WHAT THE TASK ASKS:
The lines to reproduce run from the first one below to the line containing "Why this movie was taken", both included. Reproduce them exactly and nothing else.

DATA SECTION:

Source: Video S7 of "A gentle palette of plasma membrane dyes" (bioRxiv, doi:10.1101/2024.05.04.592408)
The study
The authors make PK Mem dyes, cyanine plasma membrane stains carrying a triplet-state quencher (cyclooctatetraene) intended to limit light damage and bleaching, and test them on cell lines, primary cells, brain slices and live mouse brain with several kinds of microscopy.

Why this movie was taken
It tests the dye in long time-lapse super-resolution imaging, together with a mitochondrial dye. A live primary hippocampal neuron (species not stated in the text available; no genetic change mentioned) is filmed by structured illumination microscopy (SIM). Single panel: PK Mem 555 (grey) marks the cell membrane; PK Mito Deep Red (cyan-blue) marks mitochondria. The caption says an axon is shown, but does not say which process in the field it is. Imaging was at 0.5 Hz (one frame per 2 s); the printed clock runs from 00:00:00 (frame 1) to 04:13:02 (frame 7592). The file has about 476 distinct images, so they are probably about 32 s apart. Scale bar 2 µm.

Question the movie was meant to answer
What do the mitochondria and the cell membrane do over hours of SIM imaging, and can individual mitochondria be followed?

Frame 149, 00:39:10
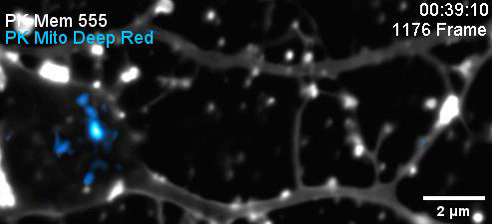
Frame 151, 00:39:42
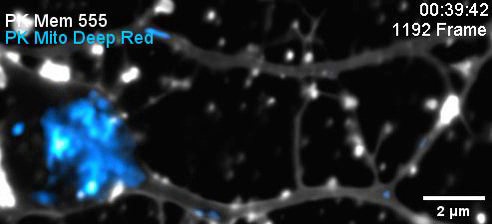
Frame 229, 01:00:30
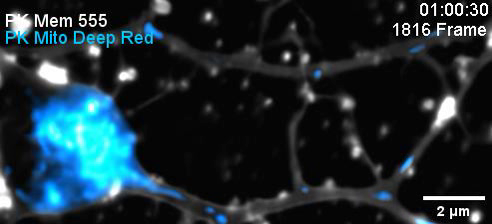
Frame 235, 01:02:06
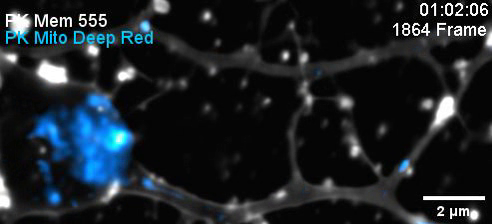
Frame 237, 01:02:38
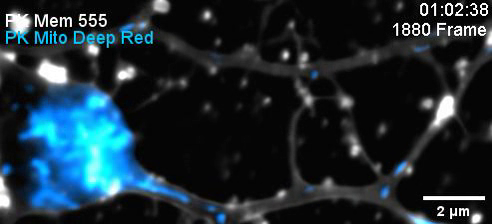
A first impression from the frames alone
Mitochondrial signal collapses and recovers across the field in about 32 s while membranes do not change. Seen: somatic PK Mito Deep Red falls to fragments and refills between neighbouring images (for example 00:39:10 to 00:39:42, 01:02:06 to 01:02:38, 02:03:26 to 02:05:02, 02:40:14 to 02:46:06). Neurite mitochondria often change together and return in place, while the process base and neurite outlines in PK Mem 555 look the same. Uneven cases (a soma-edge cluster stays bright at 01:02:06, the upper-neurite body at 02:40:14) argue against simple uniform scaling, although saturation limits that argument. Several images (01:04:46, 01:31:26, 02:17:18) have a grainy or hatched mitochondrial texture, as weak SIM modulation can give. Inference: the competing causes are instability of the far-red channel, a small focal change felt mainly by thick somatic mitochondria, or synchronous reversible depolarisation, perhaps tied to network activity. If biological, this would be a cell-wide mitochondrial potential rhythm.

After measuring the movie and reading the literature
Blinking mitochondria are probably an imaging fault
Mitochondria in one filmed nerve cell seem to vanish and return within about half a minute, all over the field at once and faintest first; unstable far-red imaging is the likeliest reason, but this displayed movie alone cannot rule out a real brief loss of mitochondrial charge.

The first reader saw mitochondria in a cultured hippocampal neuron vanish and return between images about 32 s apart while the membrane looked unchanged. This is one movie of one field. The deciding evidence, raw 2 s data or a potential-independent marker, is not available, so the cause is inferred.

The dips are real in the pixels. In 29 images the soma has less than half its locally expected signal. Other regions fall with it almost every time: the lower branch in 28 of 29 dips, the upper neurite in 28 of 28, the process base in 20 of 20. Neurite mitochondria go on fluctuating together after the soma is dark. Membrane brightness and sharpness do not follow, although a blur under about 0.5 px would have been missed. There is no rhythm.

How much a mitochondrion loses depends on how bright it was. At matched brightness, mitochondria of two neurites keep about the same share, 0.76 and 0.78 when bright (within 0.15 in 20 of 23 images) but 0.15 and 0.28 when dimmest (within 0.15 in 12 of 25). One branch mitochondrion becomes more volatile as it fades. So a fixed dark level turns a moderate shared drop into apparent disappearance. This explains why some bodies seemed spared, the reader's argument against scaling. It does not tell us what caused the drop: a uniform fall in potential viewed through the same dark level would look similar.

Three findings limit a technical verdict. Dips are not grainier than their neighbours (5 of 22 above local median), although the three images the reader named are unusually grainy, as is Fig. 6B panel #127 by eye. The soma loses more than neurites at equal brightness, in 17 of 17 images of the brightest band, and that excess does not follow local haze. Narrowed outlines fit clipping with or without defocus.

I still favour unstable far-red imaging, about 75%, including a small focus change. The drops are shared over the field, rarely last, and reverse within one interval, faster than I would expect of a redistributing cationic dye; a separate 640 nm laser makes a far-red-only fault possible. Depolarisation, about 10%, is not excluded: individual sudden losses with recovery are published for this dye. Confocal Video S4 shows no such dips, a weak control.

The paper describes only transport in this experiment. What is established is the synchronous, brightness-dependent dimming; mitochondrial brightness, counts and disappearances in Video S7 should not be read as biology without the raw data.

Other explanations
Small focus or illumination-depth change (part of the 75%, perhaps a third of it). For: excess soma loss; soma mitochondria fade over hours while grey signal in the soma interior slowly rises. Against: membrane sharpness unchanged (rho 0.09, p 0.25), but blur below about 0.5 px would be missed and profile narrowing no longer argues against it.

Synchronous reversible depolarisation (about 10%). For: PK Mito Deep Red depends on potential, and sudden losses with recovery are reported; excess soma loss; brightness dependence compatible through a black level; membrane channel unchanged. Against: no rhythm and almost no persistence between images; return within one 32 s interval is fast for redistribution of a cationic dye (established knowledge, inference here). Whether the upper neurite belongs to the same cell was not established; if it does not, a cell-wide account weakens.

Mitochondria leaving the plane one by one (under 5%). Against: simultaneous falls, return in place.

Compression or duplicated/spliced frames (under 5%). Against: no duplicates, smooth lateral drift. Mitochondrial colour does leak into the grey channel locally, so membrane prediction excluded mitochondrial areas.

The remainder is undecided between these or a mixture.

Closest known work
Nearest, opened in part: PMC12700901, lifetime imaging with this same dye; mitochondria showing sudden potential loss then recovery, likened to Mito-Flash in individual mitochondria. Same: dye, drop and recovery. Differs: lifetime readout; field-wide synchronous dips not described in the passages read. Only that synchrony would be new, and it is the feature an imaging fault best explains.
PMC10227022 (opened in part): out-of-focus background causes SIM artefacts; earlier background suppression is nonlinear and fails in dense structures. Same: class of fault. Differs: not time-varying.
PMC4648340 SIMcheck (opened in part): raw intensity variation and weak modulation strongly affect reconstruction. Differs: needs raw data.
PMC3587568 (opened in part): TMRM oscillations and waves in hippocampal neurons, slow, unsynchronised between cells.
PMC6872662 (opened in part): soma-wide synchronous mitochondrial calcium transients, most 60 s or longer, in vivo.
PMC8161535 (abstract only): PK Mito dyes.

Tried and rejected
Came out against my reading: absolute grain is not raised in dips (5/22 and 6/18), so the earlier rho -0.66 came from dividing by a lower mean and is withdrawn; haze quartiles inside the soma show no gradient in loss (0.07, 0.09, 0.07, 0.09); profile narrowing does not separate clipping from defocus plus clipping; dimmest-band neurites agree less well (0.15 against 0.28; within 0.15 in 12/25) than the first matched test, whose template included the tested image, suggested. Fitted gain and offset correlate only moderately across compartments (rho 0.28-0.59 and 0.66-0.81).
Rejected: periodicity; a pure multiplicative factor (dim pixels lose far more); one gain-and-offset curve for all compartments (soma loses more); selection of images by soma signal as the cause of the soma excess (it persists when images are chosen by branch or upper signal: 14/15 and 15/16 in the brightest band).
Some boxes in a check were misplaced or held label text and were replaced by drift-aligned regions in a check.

OUTPUT FOR THIS EXERCISE:
Source: Video S7 of "A gentle palette of plasma membrane dyes" (bioRxiv, doi:10.1101/2024.05.04.592408)
The study
The authors make PK Mem dyes, cyanine plasma membrane stains carrying a triplet-state quencher (cyclooctatetraene) intended to limit light damage and bleaching, and test them on cell lines, primary cells, brain slices and live mouse brain with several kinds of microscopy.

Why this movie was taken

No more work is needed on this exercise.